◆ Data
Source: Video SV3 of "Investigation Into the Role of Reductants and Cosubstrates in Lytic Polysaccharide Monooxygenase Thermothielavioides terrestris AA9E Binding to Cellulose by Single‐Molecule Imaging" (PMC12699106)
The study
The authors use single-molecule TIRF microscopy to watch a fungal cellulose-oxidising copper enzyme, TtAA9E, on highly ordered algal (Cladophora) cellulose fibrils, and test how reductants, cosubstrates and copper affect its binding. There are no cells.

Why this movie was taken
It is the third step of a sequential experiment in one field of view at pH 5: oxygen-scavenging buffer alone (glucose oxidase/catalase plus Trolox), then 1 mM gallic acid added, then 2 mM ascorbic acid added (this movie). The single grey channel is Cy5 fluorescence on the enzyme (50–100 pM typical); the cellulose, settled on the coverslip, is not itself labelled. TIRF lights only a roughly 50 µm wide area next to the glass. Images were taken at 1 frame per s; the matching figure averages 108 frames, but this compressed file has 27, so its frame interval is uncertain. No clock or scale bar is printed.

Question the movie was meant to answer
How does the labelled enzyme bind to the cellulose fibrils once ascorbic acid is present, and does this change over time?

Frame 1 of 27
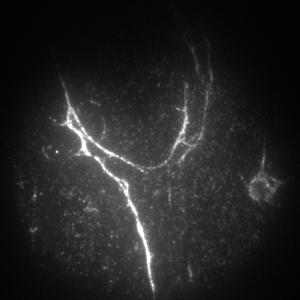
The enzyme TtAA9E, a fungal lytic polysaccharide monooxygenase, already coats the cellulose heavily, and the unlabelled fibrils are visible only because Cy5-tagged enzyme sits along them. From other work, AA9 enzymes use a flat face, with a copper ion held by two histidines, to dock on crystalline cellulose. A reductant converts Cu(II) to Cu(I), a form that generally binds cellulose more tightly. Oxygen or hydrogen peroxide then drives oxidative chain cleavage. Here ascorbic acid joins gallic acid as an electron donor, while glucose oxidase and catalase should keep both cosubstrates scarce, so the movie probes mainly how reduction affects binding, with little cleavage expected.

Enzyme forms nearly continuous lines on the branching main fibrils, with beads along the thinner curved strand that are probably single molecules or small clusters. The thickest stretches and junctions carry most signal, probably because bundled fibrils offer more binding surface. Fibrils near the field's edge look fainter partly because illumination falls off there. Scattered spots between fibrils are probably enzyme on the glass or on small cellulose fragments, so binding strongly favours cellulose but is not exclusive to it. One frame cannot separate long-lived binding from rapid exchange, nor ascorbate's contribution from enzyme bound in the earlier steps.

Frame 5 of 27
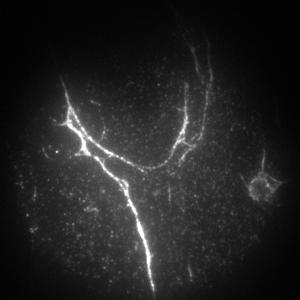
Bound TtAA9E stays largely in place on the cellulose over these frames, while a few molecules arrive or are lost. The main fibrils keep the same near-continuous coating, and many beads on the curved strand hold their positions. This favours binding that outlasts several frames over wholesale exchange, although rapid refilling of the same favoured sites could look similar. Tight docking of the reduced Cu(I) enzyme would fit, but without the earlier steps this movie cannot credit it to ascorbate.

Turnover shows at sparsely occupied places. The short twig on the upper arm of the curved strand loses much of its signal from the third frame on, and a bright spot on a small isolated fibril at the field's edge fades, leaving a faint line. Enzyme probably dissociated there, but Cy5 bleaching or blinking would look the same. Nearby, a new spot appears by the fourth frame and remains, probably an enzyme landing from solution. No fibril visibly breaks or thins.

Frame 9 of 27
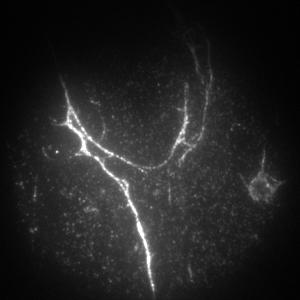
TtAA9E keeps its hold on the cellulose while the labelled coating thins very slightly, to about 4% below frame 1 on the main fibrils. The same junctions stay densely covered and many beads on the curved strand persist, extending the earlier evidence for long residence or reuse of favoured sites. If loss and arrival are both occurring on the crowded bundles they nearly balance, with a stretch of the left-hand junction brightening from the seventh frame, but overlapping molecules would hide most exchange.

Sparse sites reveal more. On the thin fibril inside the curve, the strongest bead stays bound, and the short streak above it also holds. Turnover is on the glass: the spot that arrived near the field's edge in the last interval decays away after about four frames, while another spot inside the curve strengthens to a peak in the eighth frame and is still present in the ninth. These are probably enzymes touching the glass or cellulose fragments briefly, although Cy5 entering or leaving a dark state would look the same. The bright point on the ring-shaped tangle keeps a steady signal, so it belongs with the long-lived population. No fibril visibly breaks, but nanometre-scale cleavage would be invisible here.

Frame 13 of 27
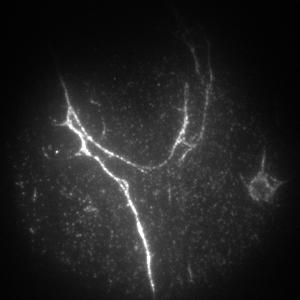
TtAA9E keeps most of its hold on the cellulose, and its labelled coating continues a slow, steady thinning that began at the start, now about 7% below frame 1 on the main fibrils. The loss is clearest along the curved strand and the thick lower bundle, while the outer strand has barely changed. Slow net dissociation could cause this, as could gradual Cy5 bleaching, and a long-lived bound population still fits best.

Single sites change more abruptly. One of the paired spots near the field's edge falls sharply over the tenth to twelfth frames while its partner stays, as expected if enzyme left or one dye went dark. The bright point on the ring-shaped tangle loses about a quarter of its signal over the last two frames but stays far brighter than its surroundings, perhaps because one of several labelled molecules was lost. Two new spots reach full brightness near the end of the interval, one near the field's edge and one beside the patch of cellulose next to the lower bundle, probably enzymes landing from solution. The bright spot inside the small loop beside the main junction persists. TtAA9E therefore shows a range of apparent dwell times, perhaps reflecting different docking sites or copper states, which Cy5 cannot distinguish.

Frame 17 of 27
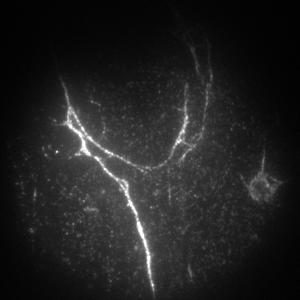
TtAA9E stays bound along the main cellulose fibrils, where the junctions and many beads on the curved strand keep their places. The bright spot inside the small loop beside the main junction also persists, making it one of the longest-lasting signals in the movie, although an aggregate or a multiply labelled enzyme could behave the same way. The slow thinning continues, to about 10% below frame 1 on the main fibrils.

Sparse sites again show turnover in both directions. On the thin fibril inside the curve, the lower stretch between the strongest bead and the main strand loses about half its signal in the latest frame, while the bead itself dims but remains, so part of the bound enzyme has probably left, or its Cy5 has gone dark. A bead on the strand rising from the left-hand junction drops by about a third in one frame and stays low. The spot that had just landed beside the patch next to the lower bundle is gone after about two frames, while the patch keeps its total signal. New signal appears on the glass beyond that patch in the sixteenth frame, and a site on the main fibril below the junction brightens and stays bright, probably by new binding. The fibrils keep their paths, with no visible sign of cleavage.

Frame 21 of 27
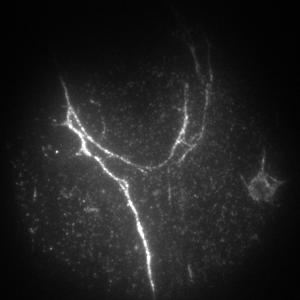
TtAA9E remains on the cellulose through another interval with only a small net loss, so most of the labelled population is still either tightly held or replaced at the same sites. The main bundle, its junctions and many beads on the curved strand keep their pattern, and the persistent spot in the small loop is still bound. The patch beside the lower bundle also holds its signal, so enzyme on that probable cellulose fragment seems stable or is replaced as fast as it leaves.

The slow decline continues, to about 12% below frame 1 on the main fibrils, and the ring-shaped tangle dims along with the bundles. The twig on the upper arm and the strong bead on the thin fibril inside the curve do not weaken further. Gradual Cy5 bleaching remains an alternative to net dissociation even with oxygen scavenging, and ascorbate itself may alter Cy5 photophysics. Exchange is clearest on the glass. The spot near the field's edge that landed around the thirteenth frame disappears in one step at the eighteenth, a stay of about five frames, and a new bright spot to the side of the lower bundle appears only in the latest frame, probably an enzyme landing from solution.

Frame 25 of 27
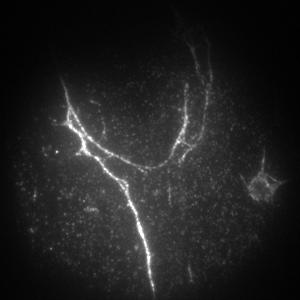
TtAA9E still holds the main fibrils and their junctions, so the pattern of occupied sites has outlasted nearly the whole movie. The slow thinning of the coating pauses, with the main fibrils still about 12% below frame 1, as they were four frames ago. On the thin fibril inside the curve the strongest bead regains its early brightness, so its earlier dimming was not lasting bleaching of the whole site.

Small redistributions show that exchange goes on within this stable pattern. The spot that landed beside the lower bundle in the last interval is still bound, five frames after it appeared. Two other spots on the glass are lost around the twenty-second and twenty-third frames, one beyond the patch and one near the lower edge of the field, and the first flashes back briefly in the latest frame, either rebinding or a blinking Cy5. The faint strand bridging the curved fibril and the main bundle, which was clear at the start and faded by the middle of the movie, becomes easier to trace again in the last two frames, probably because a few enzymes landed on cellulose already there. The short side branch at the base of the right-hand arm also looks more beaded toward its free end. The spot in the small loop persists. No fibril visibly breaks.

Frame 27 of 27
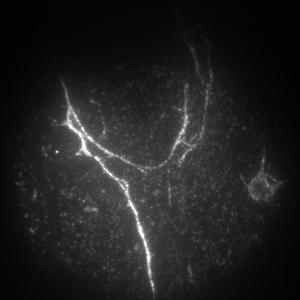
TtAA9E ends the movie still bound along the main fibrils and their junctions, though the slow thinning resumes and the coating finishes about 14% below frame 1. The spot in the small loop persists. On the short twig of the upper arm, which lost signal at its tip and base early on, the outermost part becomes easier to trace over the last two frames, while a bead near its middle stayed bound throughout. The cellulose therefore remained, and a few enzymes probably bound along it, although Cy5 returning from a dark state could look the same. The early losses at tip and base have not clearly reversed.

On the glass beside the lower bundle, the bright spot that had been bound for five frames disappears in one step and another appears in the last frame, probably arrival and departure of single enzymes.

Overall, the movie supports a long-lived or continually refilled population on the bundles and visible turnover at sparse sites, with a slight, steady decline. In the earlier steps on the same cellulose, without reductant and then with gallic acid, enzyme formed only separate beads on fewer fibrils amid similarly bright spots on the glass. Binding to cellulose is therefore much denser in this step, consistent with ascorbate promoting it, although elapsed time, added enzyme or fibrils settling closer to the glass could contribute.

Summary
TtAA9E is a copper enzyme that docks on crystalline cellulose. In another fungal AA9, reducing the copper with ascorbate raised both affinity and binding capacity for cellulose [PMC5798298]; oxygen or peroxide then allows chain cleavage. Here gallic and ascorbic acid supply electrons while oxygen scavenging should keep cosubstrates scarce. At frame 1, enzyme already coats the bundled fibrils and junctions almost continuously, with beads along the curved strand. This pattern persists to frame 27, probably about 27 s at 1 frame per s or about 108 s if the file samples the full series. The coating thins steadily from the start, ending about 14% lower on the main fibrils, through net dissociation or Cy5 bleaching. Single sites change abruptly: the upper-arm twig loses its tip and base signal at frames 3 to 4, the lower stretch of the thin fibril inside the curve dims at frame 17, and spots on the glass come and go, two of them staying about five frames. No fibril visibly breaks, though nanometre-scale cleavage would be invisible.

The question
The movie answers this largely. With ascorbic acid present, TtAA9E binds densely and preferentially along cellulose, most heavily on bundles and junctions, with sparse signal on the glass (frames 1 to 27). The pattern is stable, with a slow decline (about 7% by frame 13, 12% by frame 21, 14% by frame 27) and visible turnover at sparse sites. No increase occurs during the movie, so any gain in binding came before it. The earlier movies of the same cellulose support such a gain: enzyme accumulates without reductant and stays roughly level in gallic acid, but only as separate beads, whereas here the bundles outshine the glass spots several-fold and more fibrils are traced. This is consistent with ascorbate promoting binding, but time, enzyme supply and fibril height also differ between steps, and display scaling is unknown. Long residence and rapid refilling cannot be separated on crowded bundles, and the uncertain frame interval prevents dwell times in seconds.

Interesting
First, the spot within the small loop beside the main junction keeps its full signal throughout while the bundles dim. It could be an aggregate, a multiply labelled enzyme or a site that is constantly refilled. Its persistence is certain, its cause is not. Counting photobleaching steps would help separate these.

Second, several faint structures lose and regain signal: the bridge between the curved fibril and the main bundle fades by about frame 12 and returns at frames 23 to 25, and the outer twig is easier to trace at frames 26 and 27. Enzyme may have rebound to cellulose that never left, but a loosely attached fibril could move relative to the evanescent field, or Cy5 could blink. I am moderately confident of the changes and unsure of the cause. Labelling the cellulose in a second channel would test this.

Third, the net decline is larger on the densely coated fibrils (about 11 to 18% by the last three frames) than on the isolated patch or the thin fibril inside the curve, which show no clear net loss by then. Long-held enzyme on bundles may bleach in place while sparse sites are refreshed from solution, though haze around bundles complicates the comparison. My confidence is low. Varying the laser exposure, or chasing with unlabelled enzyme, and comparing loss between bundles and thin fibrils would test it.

* * *

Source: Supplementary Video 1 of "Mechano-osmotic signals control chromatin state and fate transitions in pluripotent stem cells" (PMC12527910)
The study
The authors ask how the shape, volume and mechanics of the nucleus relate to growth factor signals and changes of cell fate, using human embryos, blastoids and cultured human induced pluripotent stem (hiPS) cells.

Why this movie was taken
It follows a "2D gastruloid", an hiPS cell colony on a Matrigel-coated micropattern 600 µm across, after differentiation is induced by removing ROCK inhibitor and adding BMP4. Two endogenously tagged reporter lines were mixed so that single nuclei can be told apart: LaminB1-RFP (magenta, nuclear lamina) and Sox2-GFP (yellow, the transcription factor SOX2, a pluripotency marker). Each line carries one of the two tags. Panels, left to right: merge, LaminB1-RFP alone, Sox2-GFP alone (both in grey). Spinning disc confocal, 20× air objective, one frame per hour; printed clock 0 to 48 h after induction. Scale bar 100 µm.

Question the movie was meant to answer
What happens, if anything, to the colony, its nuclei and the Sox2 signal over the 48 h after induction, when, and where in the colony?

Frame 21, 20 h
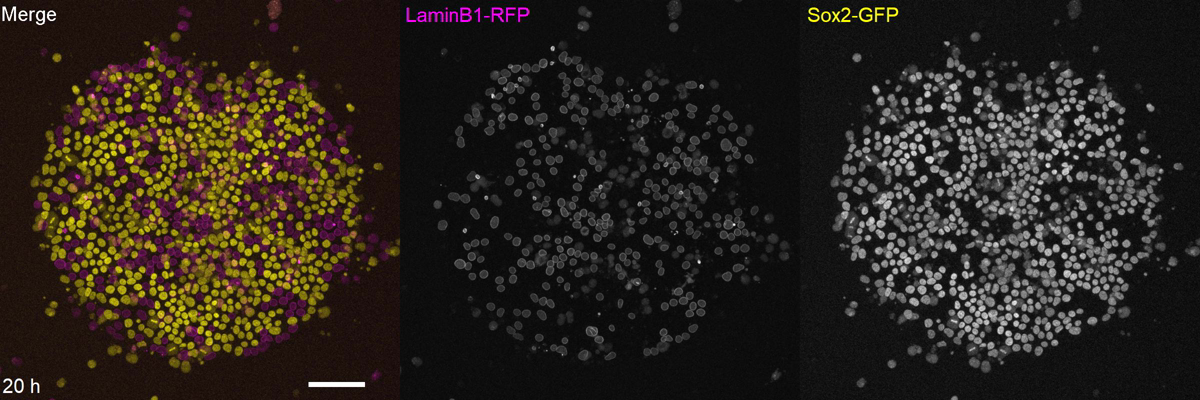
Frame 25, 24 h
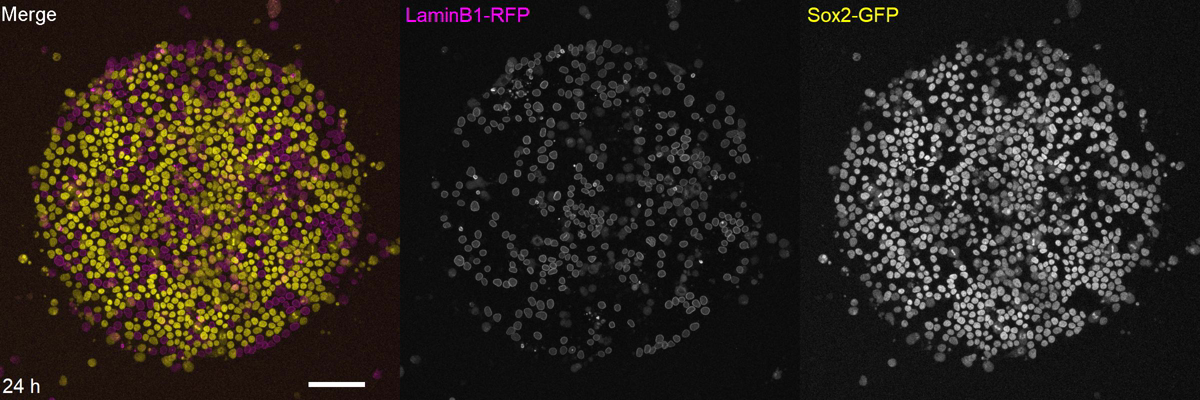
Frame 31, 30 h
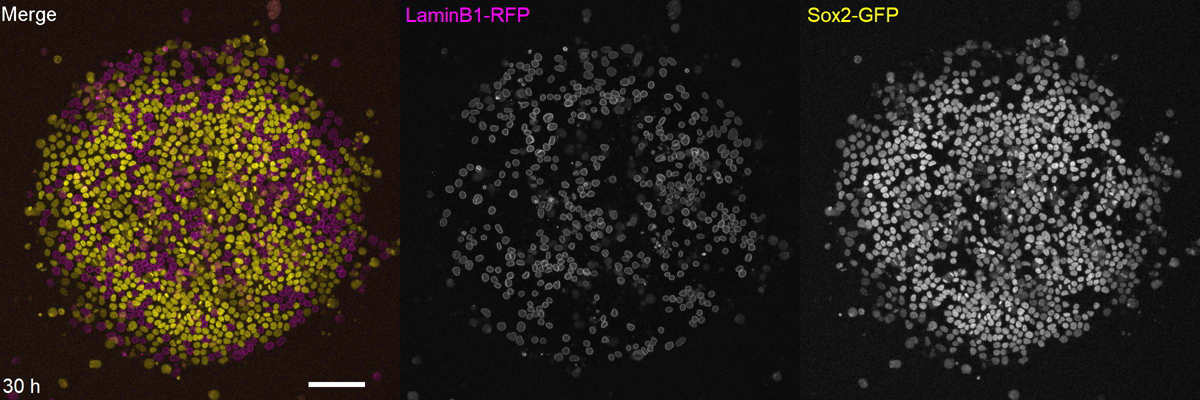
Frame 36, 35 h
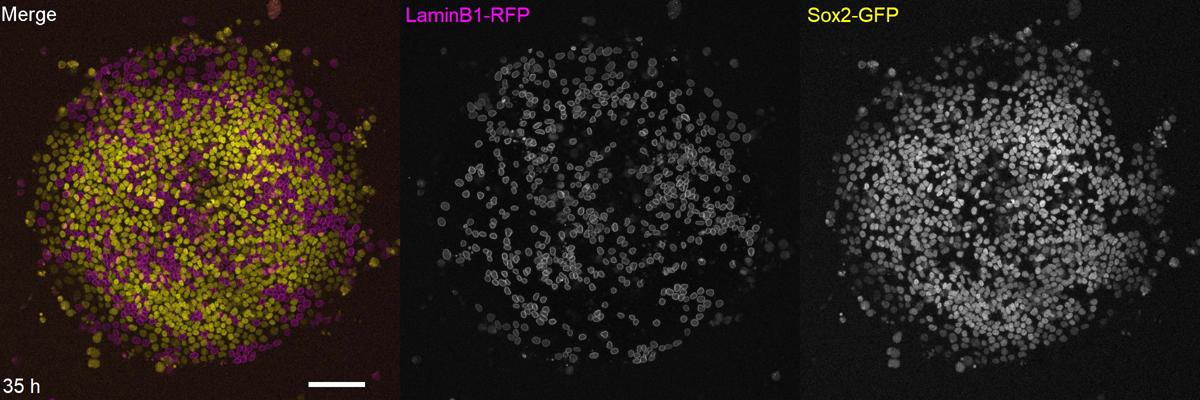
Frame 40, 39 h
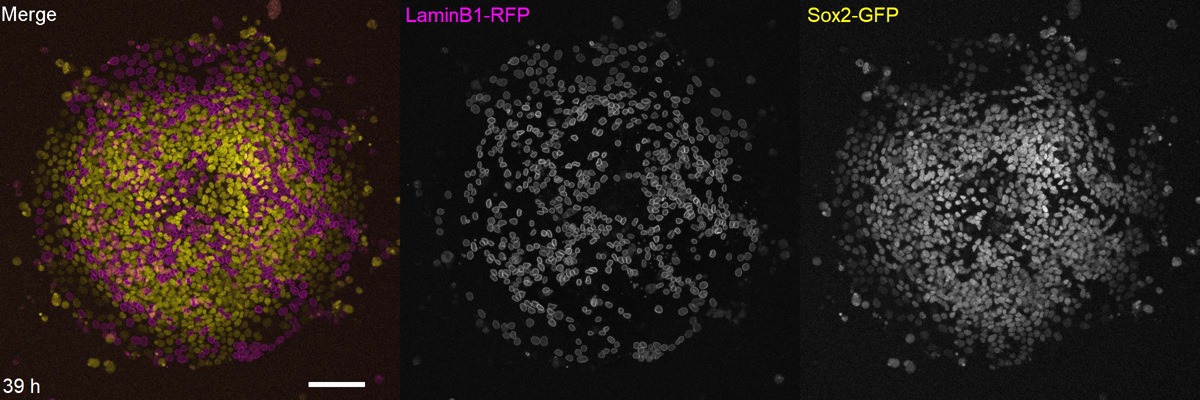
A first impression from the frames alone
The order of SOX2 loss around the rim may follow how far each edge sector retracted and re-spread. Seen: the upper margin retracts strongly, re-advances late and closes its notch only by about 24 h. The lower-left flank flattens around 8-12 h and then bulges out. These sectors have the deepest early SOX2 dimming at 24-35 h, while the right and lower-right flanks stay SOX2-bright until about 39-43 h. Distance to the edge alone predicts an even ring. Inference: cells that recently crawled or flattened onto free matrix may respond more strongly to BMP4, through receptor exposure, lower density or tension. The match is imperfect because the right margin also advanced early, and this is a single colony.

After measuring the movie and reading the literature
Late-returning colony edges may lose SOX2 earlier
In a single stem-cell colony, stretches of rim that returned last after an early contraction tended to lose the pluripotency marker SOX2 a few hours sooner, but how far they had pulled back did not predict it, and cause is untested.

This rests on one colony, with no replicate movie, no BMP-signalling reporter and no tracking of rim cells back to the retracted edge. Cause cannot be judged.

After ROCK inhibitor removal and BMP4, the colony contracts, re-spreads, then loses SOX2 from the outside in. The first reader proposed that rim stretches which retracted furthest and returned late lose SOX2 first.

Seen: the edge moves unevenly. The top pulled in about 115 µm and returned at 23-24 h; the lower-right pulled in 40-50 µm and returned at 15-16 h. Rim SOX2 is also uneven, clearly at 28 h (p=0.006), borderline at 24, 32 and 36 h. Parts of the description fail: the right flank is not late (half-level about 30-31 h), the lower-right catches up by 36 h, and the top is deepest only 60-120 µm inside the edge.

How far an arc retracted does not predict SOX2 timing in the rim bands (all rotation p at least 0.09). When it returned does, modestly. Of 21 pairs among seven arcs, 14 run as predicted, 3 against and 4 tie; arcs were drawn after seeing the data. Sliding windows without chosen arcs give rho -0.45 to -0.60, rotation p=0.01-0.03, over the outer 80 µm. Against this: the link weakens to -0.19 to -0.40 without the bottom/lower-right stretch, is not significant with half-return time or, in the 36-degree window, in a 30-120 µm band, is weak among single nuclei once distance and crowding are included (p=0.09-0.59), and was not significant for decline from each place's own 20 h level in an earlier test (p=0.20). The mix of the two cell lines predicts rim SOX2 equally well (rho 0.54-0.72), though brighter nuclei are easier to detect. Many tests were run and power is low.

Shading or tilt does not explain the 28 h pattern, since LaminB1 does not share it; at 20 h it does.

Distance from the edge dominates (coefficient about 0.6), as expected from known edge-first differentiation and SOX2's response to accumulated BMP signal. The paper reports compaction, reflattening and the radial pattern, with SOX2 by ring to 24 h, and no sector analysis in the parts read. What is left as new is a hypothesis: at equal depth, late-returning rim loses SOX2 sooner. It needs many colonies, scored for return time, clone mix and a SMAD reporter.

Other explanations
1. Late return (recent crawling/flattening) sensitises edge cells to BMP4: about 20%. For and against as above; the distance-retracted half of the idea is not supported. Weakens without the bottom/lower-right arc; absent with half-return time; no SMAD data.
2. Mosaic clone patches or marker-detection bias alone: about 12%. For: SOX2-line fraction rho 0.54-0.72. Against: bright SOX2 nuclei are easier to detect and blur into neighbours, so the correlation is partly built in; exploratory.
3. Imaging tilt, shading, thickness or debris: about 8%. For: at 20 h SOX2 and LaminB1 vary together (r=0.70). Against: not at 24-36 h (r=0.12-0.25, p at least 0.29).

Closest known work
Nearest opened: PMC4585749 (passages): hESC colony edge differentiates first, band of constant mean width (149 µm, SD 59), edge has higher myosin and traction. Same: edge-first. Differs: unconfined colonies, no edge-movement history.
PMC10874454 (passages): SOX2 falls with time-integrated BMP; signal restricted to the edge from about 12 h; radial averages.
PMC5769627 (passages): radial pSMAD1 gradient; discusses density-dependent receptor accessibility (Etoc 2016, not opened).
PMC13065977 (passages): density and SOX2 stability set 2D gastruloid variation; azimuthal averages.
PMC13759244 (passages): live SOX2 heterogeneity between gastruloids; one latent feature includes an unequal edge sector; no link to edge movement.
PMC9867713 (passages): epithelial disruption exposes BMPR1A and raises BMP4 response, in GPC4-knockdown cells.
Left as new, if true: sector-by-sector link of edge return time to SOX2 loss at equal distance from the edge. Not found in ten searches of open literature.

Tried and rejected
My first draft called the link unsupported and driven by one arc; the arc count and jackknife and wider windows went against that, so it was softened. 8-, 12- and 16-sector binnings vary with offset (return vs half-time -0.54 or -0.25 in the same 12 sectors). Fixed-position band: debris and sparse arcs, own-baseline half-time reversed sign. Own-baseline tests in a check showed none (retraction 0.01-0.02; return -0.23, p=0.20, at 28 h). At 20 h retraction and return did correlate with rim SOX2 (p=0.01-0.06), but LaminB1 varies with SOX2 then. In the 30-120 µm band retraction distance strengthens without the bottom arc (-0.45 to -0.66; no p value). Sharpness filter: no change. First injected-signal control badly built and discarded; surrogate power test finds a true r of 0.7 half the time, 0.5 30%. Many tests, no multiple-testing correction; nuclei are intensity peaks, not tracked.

◆ About this task
Look through the records for the string "Source". Copy every line that has it.

◆ Your response
Source: Video SV3 of "Investigation Into the Role of Reductants and Cosubstrates in Lytic Polysaccharide Monooxygenase Thermothielavioides terrestris AA9E Binding to Cellulose by Single‐Molecule Imaging" (PMC12699106)
Source: Supplementary Video 1 of "Mechano-osmotic signals control chromatin state and fate transitions in pluripotent stem cells" (PMC12527910)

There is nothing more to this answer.